I pushed her inside, took Dulcie with me and closed the door. Greta had gone pretty far down the line. The room was bare as the law allowed. One closet showed only a few clothes and an empty gin bottle lay on the nightstand beside the bed with a broken glass on the floor.
She looked from me to Dulcie, then back to me again. “What do you want?”
“You, Greta,” I said.
“What for? What the hell do you mean by ... ?” She stopped, took a longer look at me, then added, “Don’t I know you?”
“Mike Hammer.”
Then she knew me. “You bastard,” she hissed.
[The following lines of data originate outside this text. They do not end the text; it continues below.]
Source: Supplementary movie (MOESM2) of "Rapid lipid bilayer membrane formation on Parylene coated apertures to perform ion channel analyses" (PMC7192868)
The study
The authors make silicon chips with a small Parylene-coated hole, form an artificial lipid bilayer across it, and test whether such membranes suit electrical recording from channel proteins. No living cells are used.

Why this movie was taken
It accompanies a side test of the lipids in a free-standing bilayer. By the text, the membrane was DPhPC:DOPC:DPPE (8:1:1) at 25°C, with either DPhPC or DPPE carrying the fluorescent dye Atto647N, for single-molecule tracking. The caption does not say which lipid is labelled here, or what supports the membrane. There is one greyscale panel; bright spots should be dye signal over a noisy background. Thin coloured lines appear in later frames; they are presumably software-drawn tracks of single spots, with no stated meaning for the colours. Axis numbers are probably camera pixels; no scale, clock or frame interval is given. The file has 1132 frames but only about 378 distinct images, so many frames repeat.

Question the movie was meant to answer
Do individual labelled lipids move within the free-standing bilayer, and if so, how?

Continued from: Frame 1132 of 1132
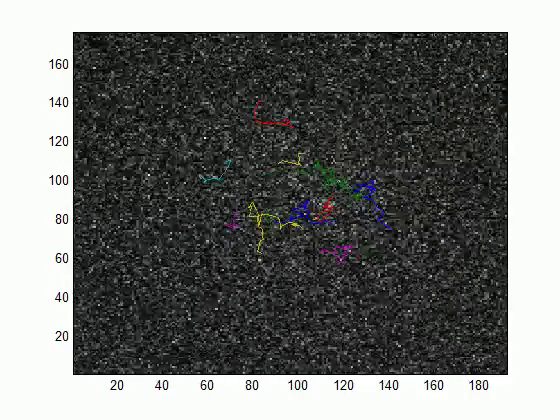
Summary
The system is an artificial lipid bilayer in which sparse Atto647N-labelled lipids report motion that is otherwise unseen. In a fluid leaflet, thermal collisions make each lipid exchange places with its neighbours and wander in the plane. With no clock, times are frame numbers. One candidate spot shows at frame 1, and a reversing, self-crossing path is drawn by frame 58 while fainter lipids take other courses. By frames 109–124 several lipids move separately. The fifth leaves a small patch by 205, and the sixth to eighth make longer excursions by 253. The ninth draws a path over 40 axis units wide by 409. Tracking then stops until the tenth lipid (613–640), but dim lipids can still be followed wandering throughout (409–613), and again between the later tracked ones: the eleventh (by 772), twelfth (by 922) and thirteenth (by 952). The membrane is nearly dark from soon after 1057 to 1132. Many bright spots vanish abruptly, probably by bleaching or blinking, and others fade as if leaving focus, so quiet stretches report weak or lost fluorescence rather than halted lipids.

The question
Largely answered. Individual labelled lipids do move, and they move as independent random walkers. Drawn paths show motion at frames 58, 109–124, 205, 253, 409, 640, 922 and 952, and untracked spots show it between them. Lipids seen at once often head in different directions (58, 124, 253, 922). For the brighter spots the mean squared displacement grows almost in proportion to time, by about 22 squared axis units per image examined. Successive steps are nearly uncorrelated, and concurrent lipids do not step together. No immobile lipid is evident. In other work, Atto647N-labelled DPPE in a free-standing bilayer of different composition moved as one freely diffusing population at about 12 µm²/s, whereas on glass about a quarter was nearly immobile [PMC5449052]. The behaviour here resembles the former, but the movie itself has no scale or frame interval, so it gives no diffusion coefficient. It cannot show that the membrane is free-standing, or which lipid is labelled. Some links may swap molecules, and brief trapping or weak drift remains possible.

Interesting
First, a few lipids stay unusually close to one place for several images (672–697, 785–797). Mobility could vary locally, perhaps through composition differences or brief contacts, but a couple of such stretches are expected by chance among some forty followed walks. Confidence is low. Longer tracks, compared with simulated random walks and a DPPE-free membrane, would test it.

Second, bright spots often switch on and off abruptly inside the field (43–47, 185–187, 243–251, 355). Two go dark and relight a few units away, as a blinking dye would. Fast steps through focus could mimic this; confidence is moderate. Intensity traces from immobilised dye-lipids, varied laser power and an antiblinking buffer would separate these.

Third, some spots are broad, fade or recover (286–325, 952–1051), and drawn paths lie around the middle of the field. The membrane may bow or fluctuate out of focus, or illumination may fall off; motion blur and small aggregates are alternatives, though recovery of brightness speaks against aggregates bleaching in steps. Confidence is low to moderate. Focus stacks, an illumination map, shorter exposures and bleaching-step counts would distinguish them.

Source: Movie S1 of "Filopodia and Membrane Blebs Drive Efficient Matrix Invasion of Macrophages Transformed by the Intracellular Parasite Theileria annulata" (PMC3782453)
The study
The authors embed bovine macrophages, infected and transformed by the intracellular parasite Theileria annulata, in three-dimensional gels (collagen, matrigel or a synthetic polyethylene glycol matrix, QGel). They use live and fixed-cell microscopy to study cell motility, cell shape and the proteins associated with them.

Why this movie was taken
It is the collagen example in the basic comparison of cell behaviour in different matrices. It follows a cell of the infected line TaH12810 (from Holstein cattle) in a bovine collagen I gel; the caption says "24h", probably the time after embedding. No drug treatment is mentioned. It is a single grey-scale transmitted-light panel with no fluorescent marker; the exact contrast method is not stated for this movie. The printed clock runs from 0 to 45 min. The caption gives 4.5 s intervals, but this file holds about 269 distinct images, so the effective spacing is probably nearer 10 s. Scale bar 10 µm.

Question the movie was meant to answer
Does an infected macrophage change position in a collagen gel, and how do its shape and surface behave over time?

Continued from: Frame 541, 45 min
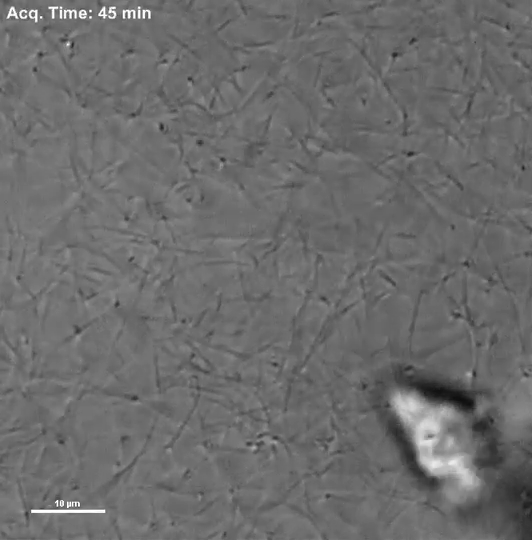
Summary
A Theileria-transformed macrophage migrates through collagen I by repeatedly extending rival protrusions, feeding cytoplasm into one and bringing up its rear, while pulling slightly on the surrounding fibrils. Ragged, branching fronts turning over within tens of seconds suggest actin assembly; rounder bulges may be blebs. The smooth, tapering rear fits actomyosin contraction, but none of these molecules was labelled.

From 0–6 min the cell polarised and probed, and its body moved only about 7 µm, partly through reshaping, without measurable pull on the gel. From 9–18 min it turned and stepped; a first lobe at 13 min collapsed, and a second from the same corner was followed by the body. From 18–27 min it switched between competing fronts; by 33 min one had become a new heading. At 34 min front and rear advanced together, and around 38 min the front surged about 7 µm in under a minute. Migration continued to 45 min with further side-to-side probing.

Fibrils began to shift toward the cell at 6–9 min. Between about 15 and 33 min those within 12 µm were drawn in by 0.15–0.2 µm on average, some by 0.5–1 µm, and they recoiled after the cell passed, leaving no visible track. This favours deformation of the cell combined with sustained but modest grip. The parasite could not be seen, so its contribution here remains untested.

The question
Yes: this infected macrophage changes position. Between 0 and 45 min its body moves roughly 68 µm in the image plane, several body lengths, averaging about 1.5 µm/min. The 00, 06, 18, 34 and 45 min frames show this clearly against distant fibrils that shift by less than about 0.5 µm, which excludes stage drift. Shape alternates between compact, conical, waisted and wedge-like forms. The surface almost continuously makes and withdraws ruffles, fingers and knobs, mostly at the front, while the rear is smoother. The movie answers the question clearly for one cell. It only partly identifies the mechanism, and without an uninfected control it cannot attribute motility to the parasite.

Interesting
1. The macrophage keeps a nearly straight overall course: despite local turns of about 40° its body stays within about 8 µm of one line over 68 µm, straying most near 27 min and then returning. This could reflect polarity memory, gel structure or attraction, perhaps toward the blurred object near its final position, possibly another cell. The straightness is fairly certain, its cause unknown. Tracking many cells, with and without imposed chemokine gradients, would test this.

2. The macrophage pulls collagen inward from all sides, yet single protrusions retract with little effect on this pull, and fibrils recoil once the rear has passed. The load is therefore probably carried by grips along the body or at retraction fibres rather than by each exploring tip. Other macrophages use an adhesive, proteolytic mode in stiff gels and an integrin- and protease-independent mode in porous ones (PMC6167950); elastic traction without a track fits neither simply. Confidence in the pull is high for 15–33 min and low later, when the cell leaves the focal layer; its molecular cause is unknown. Three-dimensional bead tracking with integrin, myosin or protease inhibition would test it.

3. Ring-like structures 2–3 µm across appear in the cell, and a cup-like ruffle closed near 9 min. Macropinocytosis could feed a proliferating host or recycle membrane. Confidence is low, since focus affects visibility. Fluorescent dextran uptake with membrane and schizont markers, with and without buparvaquone to kill the parasite, would test this.

“Ease off, kid. Don’t blame your brother’s fall on me. He was the one who wanted me to find you.”
Greta took a step back, faltering a little. “Okay, you found me. Now get out of here.” For some reason she avoided looking at my eyes.
“What’s with this bit?” I asked her.
Her head came up hesitantly, her lips tight. “Leave me alone.”
“Harry wants to see you.”
She spun around, staring dully into the dirty glass of the window. “Like this?”
“I don’t think he cares.”
“Tell him for me that I’ll see him when I’m ready.”
“What happened, Greta?”
We exchanged glances in the reflection of the glass. “I didn’t make it, that’s all. I had big ideas and they didn’t work out.”
“So what do I tell Harry?”
“I’m working,” she said. “I make a buck here and there. My time will come.” There was a funny catch in her throat. When I didn’t answer she spun around, her hands going to her hips. The robe came open as she stood there glaring at me and under the nightgown her body was outlined in lush perfection. “Just tell him to stay off my back until I’m ready, you hear me? And quit following me around. I’ll do what I want to do my own way and I don’t need any interference. He didn’t do so good his way either, did he? All right, at least I’m on the outside doing what I can. Now lay off me and get out of here!”
“Greta... want to talk about Helen Poston?”
There was no physical reaction at all. “She’s dead. She killed herself.”
“Why?”
“How would I know? She’d been brooding over some man. If she was stupid enough to kill herself over one she deserved it.”
“Maybe she didn’t kill herself,” I said.
A small shudder crossed her shoulders and her hands were clenched into fists. “When you’re dead you’re dead. What difference does it make any more?”